B. New Insight into Watershed Systems

Narrator: This is Science Today. A mathematical technique similar to one used in astrophysics has helped researchers measure how long watersheds hold water and over what time scales they released that water into streams. James Kirchner, a professor of geology and geophysics at the University of California, Berkeley, was one of the study's lead authors.

Kirchner: In general, watersheds flush themselves out over much longer time scales and having much longer chemical memory of the rain that has fallen on them or the fertilizers that have been spread on them or what have you, than anyone previously expected.

Narrator: Basically, contaminants will initially be flushed out quickly, but then low-level contamination will be fed to streams for a surprisingly long time. Kirchner recently used a similar mathematical technique to measure the time lag of the Earth's recovery after an extinction event.

Kirchner: The actual sort of mathematics is all done fairly simply on a personal computer. So, intellectually it's rocket science, but these days it's very simple to do the calculations.

Narrator: For Science Today, I'm Larissa Branin.

C. The Many Sources of an Ozone-depleting Substance

Narrator: This is Science Today. Methyl bromide is a substance that's produced naturally by the oceans and plants on land. But it's also a widely manufactured pesticide and by-product of fuel combustion. Robert Rhew, a researcher at the University of California's Scripps Institution of Oceanography, says because methyl bromide is an ozone-depleting substance, there are national efforts to control its production.

Rhew: And the big question is - how much is being produced by humans and how much is being produced by nature? And what I'm working on is trying to figure out how the natural system works independent of the human system. In order to try to understand what's happening currently in the atmosphere, that's a prerequisite to trying to predict what's going to happen in the future - especially when we want to implement certain regulations.

Narrator: Rhew and his colleagues recently discovered salt marshes are one of the largest land sources of methyl bromide - but there's still about 30% that's unaccounted for.

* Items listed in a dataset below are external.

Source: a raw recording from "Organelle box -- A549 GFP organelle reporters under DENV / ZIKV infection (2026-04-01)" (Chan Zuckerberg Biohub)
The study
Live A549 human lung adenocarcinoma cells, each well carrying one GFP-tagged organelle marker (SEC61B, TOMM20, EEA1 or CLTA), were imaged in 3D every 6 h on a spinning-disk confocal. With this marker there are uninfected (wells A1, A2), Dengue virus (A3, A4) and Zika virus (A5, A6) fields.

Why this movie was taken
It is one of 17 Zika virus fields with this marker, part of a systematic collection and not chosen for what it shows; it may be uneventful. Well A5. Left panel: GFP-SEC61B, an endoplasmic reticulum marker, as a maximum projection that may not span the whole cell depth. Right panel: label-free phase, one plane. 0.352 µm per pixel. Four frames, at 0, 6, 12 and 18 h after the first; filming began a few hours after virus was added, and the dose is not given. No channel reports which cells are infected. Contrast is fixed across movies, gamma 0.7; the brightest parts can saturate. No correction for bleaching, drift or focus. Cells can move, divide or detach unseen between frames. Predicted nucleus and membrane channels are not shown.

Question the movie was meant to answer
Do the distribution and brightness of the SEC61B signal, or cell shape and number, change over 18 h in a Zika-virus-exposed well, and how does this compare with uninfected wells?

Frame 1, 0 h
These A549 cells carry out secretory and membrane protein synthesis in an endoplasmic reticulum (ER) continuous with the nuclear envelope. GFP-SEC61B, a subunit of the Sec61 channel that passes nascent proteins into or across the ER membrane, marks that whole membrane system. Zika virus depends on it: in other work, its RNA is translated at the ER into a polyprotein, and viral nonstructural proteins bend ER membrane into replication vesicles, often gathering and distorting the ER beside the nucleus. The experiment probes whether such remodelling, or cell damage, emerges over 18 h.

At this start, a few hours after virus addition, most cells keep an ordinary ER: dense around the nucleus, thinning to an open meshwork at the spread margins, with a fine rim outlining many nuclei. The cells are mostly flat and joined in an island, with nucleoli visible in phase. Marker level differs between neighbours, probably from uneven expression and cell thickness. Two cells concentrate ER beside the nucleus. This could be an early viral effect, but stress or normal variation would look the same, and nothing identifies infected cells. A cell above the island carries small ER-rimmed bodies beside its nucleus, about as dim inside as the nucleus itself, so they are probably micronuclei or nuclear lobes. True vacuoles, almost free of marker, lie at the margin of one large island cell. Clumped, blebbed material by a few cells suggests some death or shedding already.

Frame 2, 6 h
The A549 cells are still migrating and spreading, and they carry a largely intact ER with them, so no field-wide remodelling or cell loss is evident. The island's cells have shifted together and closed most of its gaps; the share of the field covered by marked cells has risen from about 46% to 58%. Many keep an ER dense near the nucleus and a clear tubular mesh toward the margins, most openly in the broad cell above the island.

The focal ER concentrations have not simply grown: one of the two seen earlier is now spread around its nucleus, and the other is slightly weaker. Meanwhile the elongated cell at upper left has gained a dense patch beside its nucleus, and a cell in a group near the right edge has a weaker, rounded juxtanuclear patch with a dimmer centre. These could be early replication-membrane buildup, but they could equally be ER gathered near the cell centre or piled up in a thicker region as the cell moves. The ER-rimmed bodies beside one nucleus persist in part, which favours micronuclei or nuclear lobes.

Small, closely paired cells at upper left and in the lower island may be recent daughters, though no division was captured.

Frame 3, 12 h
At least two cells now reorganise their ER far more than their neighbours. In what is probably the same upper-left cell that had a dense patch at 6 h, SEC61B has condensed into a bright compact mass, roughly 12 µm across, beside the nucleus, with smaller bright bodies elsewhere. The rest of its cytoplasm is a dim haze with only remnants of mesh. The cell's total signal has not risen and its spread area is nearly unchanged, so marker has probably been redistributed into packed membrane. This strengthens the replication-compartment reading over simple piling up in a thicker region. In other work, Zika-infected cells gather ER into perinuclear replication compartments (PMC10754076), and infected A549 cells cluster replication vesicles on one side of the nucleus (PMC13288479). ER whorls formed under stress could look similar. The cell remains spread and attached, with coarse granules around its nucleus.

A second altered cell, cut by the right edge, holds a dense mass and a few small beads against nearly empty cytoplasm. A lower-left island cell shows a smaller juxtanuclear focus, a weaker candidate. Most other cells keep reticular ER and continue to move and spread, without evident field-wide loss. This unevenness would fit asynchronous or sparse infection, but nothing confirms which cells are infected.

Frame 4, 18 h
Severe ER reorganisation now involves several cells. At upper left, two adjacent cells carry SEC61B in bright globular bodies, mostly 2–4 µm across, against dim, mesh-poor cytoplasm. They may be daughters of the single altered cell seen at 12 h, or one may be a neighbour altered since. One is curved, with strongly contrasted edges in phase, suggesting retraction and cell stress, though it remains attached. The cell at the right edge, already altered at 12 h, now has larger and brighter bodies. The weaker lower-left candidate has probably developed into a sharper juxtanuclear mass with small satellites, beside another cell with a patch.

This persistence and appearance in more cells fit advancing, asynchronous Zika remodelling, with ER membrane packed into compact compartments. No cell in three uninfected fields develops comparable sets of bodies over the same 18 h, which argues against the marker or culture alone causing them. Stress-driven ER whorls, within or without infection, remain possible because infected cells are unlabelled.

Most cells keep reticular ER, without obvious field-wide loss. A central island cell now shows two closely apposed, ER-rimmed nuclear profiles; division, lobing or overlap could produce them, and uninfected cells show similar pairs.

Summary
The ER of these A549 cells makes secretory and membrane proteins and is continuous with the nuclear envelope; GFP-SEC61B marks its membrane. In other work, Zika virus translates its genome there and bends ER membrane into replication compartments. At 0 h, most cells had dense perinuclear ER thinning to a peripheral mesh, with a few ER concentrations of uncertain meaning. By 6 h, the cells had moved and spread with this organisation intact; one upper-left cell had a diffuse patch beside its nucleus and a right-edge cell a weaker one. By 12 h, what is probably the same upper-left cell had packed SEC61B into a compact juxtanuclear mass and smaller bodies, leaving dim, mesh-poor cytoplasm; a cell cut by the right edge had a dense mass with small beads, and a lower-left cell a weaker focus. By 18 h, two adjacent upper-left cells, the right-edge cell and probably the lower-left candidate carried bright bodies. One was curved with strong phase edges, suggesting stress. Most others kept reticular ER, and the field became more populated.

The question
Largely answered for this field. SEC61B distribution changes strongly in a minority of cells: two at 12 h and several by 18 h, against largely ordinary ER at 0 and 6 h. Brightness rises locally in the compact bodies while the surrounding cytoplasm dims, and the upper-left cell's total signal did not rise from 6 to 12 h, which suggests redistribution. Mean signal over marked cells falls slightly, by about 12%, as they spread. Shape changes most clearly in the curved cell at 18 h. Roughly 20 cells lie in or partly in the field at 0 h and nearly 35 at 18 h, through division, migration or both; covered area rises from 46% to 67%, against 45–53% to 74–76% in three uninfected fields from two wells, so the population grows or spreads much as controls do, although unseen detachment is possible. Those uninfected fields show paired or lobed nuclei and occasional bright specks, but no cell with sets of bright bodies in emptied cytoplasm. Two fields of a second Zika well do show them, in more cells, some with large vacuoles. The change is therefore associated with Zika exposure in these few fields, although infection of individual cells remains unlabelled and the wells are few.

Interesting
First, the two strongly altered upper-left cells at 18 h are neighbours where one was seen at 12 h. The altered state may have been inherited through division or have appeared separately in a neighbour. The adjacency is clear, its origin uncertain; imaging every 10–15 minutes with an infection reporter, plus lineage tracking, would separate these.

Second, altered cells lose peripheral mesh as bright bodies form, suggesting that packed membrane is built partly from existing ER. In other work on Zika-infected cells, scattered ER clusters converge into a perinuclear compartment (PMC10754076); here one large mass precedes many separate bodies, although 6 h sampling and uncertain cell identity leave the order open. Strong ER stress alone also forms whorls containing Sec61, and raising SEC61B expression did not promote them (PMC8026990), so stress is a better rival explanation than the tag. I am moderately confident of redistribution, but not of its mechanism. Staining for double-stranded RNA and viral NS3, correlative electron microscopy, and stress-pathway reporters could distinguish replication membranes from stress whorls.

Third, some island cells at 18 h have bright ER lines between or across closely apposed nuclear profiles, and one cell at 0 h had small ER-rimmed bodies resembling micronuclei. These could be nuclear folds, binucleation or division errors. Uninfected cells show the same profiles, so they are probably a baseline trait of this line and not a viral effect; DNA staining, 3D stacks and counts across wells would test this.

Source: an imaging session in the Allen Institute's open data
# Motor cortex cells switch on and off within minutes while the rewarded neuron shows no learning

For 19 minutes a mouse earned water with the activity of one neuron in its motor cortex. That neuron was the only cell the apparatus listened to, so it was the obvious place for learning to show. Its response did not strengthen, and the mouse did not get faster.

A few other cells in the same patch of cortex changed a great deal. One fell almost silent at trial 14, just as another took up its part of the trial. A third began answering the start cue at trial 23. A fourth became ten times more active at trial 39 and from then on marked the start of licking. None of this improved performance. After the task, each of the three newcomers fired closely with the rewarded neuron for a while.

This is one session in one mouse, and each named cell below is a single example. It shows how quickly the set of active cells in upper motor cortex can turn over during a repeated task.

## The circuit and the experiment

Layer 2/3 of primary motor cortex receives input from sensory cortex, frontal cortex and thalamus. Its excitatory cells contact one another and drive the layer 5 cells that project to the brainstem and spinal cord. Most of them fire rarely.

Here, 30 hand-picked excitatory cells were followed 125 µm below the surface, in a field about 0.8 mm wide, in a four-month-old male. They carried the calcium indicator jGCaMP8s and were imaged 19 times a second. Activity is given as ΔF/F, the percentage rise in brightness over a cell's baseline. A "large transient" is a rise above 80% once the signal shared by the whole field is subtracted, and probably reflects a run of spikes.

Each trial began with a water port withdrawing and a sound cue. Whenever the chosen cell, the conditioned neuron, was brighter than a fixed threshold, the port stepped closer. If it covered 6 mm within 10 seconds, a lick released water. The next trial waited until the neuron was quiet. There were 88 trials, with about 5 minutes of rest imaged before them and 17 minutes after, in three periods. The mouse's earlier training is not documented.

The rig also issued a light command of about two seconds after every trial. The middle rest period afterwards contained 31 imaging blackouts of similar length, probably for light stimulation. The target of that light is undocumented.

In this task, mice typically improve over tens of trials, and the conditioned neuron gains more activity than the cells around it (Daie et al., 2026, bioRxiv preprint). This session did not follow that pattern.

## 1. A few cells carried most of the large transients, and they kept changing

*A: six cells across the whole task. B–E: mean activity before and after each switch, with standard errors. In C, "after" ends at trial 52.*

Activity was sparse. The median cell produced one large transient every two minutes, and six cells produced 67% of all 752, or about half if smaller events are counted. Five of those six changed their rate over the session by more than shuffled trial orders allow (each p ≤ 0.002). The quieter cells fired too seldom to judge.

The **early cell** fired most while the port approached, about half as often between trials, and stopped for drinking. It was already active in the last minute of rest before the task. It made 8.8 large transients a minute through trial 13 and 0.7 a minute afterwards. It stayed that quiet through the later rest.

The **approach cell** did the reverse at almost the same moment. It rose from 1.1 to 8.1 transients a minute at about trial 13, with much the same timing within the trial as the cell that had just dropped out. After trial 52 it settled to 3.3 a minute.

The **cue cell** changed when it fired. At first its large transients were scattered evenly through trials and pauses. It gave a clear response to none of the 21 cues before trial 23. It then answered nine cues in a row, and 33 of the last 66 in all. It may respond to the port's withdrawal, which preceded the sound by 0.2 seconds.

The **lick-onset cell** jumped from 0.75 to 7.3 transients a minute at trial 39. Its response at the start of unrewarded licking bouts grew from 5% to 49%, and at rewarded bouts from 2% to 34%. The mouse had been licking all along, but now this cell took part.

Rhew: By identifying this new terrestrial source for these compounds, we're adding a piece to the puzzle.

Narrator: For Science Today, I'm Larissa Branin.

D. An Association between Back Injury and Job Stress

Narrator: This is Science Today. Job stress has been linked to a higher incidence of back injury. Dr. Niklas Krause, an epidemiologist at the University of California, Berkeley says before, job stress was considered a characteristic of someone's personality - not a cause of injury. With both physical workload and job stress in mind, Krause studied the rate of back injury in bus drivers.

Krause: It's known that they have a very stressful job - you know, they're not just driving a big vehicle but have hundreds of people and safety issues in their mind and have to deal with customers. And we saw that the more problems they had - crime or accidents or fare evasion or trouble with a supervisor - the more injuries they've had.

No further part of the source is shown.